“小?十八岁小吗?那我现在够大了吧?可我还是无法释怀,我是真的恨他,我不是说着玩的。

        “我说放到现在我不会和他闹得那么僵,那只是因为我知道自己不会回到过去,所以说说而已。”

        谢松亭在沙发上平躺下去。

        “但要是真重生了,我还是会生气,还会把那张他没写导数题的答题卡砸他脸上。我没上过兴趣班,没有爱好,除了学习成绩什么都没有,他简直踩着我的脸和我说他不是故意的。”

        理解归理解,生气归生气。

        谢松亭看着天花板,把烟在自己胸口按灭。

        火光被压碎,把黑色风衣的衣领烫出一个不明显的斑。

        “我还喜欢他,我都搞不明白为什么我喜欢他,感觉这辈子都走不出来了。

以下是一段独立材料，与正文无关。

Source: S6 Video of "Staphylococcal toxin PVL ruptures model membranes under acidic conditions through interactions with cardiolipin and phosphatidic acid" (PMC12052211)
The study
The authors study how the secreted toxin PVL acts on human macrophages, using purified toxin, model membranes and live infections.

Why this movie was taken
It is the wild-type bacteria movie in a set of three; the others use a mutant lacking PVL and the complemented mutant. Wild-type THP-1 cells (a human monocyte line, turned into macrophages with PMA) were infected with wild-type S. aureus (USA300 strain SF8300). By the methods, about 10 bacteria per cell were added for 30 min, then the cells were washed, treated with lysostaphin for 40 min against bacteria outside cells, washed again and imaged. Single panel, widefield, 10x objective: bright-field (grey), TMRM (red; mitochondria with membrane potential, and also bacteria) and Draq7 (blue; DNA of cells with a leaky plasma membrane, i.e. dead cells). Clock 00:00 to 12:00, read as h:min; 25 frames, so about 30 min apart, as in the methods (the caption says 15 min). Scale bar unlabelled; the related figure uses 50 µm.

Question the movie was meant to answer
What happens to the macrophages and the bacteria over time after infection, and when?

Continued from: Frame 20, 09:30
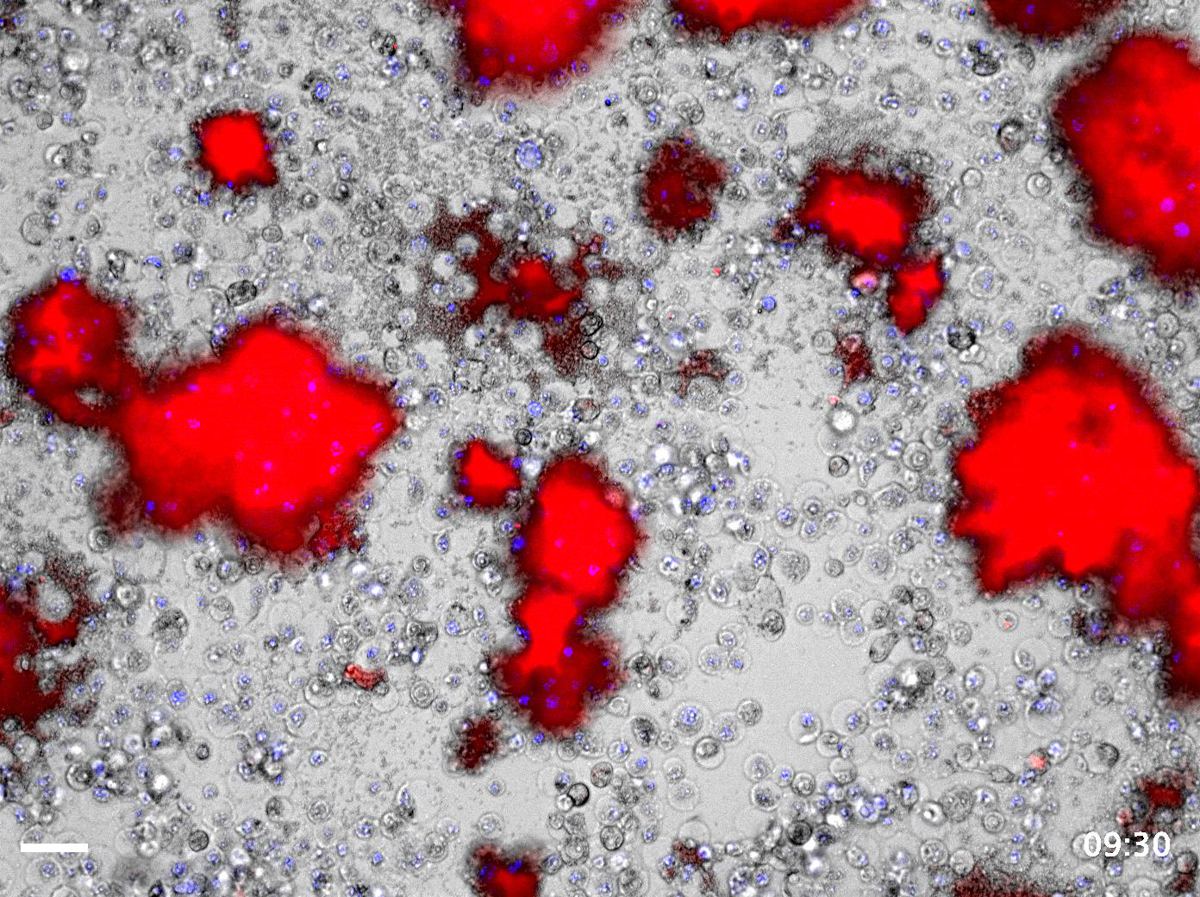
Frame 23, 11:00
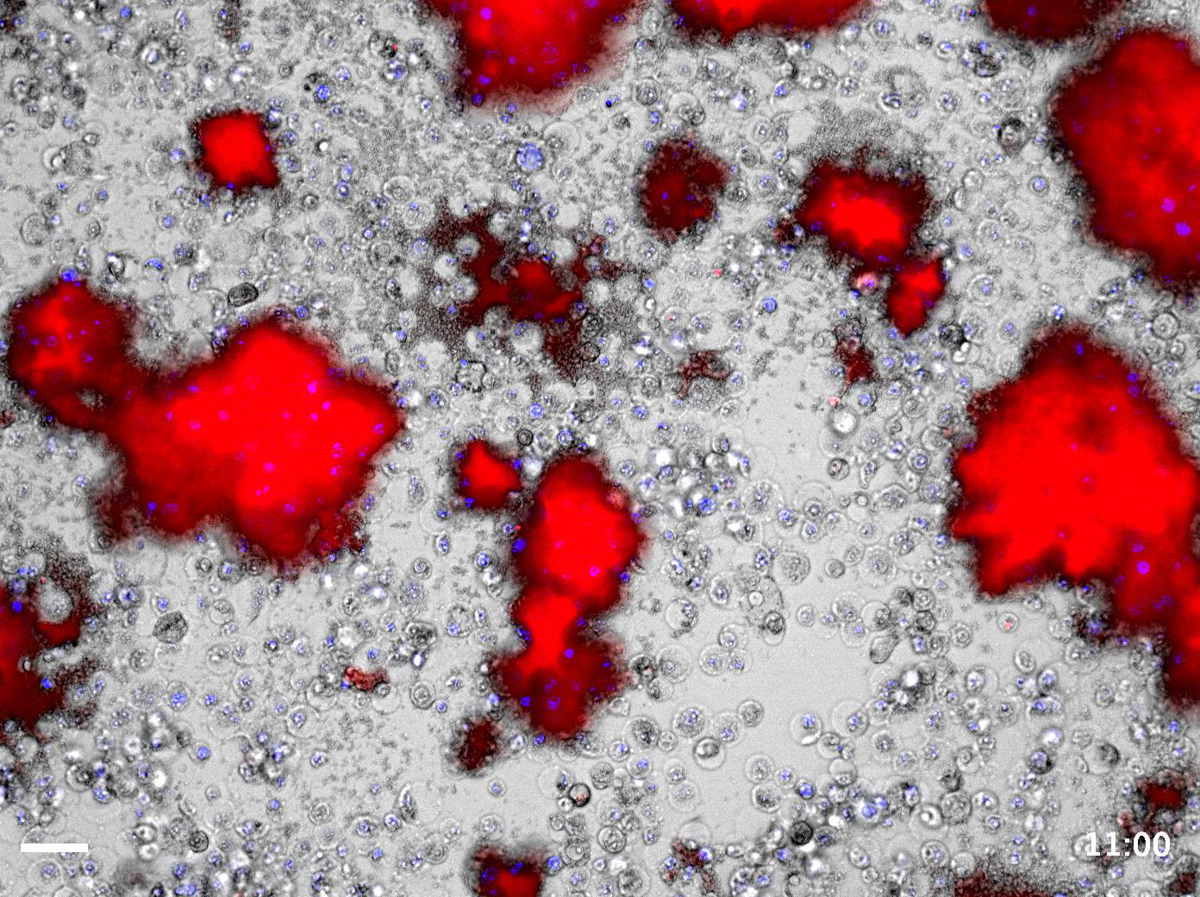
The system has reached a plateau: *S. aureus* persists on a dead macrophage layer with little further spread. Most colonies keep their outlines; the second edge colony gains about a sixth in area and a few dim rims creep outward. TMRM declines gently in the first edge colony, the core of the burst-derived patch and parts of the largest colonies. Nutrient limitation or entry into stationary phase, with lower bacterial membrane potential, would explain both changes, though dye depletion or bleaching could also dim TMRM.

A few Draq7-positive nuclei become visible inside one of the largest colonies. They may be trapped corpses unmasked as TMRM or colony thickness changes, so they are not clear evidence of new deaths.

The last living macrophages are failing while the ghosts around them stay in place. A rounded cell that kept TMRM through 09:30 loses it abruptly by 10:00 and turns grainy, without a clear new Draq7 signal, so mitochondrial collapse is better supported than leakage. In the same half hour, its elongated neighbour withdraws its long process and rounds up, which fits a late injury to a cell that was still alive. A few other dark, sharply outlined cells fade or disappear. No macrophage recovers. The weakly labelled grains and clumps between ghosts increase only slightly, so bacterial expansion there also appears to be slowing.

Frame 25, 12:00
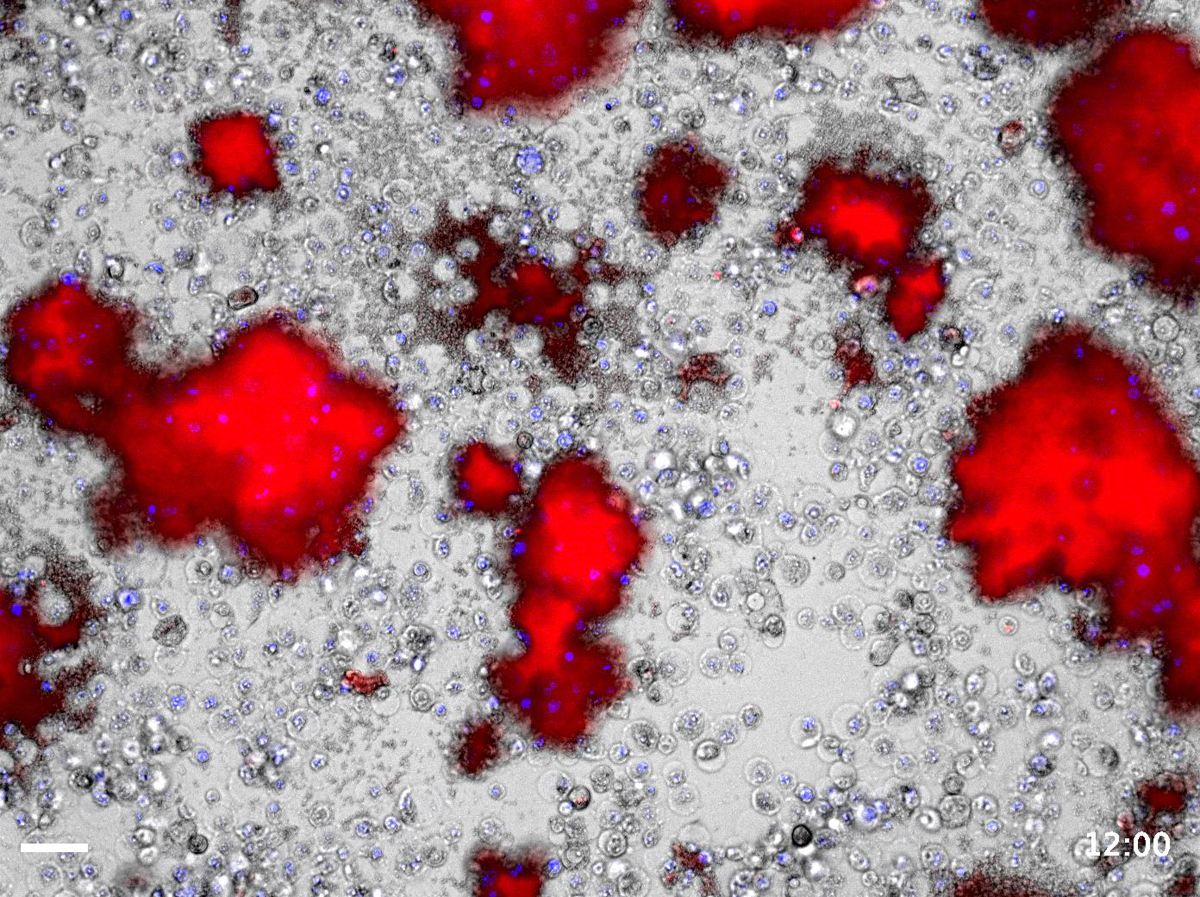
The system stays at its plateau: *S. aureus* colonies occupy a dead macrophage layer, and their outlines barely change. TMRM keeps falling, most clearly in the two edge colonies, which were saturated earlier. This favours bacteria losing membrane potential as nutrients or oxygen run down, but dye depletion or bleaching remains possible.

Activity continues on a small scale. At least three isolated host cells or remnants gain TMRM by 12:00, and they probably differ. A Draq7-positive remnant beside a colony brightens mainly after 11:30; a leaky cell should not regain mitochondrial potential, so bacteria growing late in or on it are more likely. In a second remnant, the TMRM appears in a dark, grainy patch, which also suggests bacteria. The third is a dark, sharply outlined cell near a large colony that still excludes Draq7 and gains TMRM more gradually from about 11:00. It may be a surviving macrophage taking up dye released by dimming colonies, or one in which bacteria are now growing; the leakage argument does not apply to it.

Over 12 hours, scattered deaths and local outgrowth preceded the lysis of most macrophages around 05:00–06:30, and the bacteria outlasted nearly all of them. This movie alone cannot assign that killing to PVL; the mutant and complemented strain must test it.

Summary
Macrophages engulf *S. aureus* to kill it, but here some bacteria survive, multiply and outlast nearly all their hosts. At 00:00 most cells exclude Draq7 and many retain TMRM. Scattered cells become leaky by 01:30, followed by clustered deaths and compact, TMRM-bright bacterial masses by 02:30–03:00. Between 03:00 and 04:30 the bacteria outgrow single hosts and form open colonies, some arising in clusters that were already dead. TMRM fades across the field by 05:00, and macrophages then lyse, mainly between 05:00 and 06:30, leaving swollen ghosts with stained nuclei, even far from colonies. This probably reflects secreted toxin accumulating in the shared medium, including but not demonstrably PVL; pyroptosis or hidden intracellular bacteria could contribute. Killing is essentially finished by 08:00. Draq7 then fades although no cell recovers, so it stops tracking death; nuclei stained early held their signal for hours first, which favours DNA loss or dye sharing over bleaching. Colony spread slows after 06:30 and nearly stops by 09:30–12:00, except for one edge colony, while TMRM declines, probably as nutrients or oxygen run down, with dye depletion or bleaching as alternatives.

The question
The movie answers what happens, and when, clearly at population level. Macrophages die locally by 03:00, then mostly between 05:00 and 06:30; bacterial growth is visible by 02:30–03:00, open colonies by 04:30, and a plateau by about 09:30. The frames at 03:00, 05:30, 06:30 and 09:30 show this best. It answers mechanism only partly. At 10x, individual intracellular bacteria cannot be resolved, and TMRM labels both mitochondria and bacteria, so the order of bacterial growth, depolarization and lysis within one cell mostly stays uncertain. The companion movies help but do not settle PVL's part. With the mutant, the same field-wide lysis still occurs, with Draq7-positive cells peaking near 07:30 instead of 06:00–06:30, and fewer colonies form; with the complemented strain it peaks near 05:00 with more colonies. PVL is therefore not required for the eventual killing but may hasten it. With one field per strain, unequal bacterial loads could explain the same shift.

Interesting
1. Some clusters die by 03:00 with little visible bacterial mass, then grow colonies by 04:30. One mass instead grows within a single rounded outline from 03:00 to 05:00, overlaps Draq7 from about 03:30, and bursts by 05:30, so a host can leak long before it releases its bacteria. A few intracellular bacteria may kill before extensive replication, and corpses may then feed growth. Moderately confident in the order, less in the cause. Test: constitutive fluorescent bacteria, high-resolution tracking and a PVL-promoter reporter.

2. Weakly TMRM-labelled grains spread between ghosts from 06:30 while bright colonies persist. They may be dispersed bacteria with low potential or little dye, mixed with debris. Low to moderate confidence. Test: constitutive GFP bacteria, a viability dye and a second potential probe.

3. A few dark, sharply outlined macrophages still exclude Draq7 at 06:30, after most have lysed; one keeps TMRM until 09:30 and another still excludes Draq7 at 12:00. They may carry less C5a receptor, be less susceptible to other toxins or pyroptosis, or have received less toxin. Confident that they persist, uncertain why. Test: C5aR1 staining before infection with single-cell tracking, and purified PVL on sorted receptor-high and receptor-low cells.

我花了九年接受这个事实,才好不容易活成这个混不吝的样子。

        “毕老师,我看得出你真心对我好,好像很希望我改变,我提前给你打个预防针,你是要我完全推翻那么多年我建立起的我自己。

        “我告诉你,很难,基本行不通,我把自己变成现在这样,接受不了自己倒退的可能性,你不如让我去死。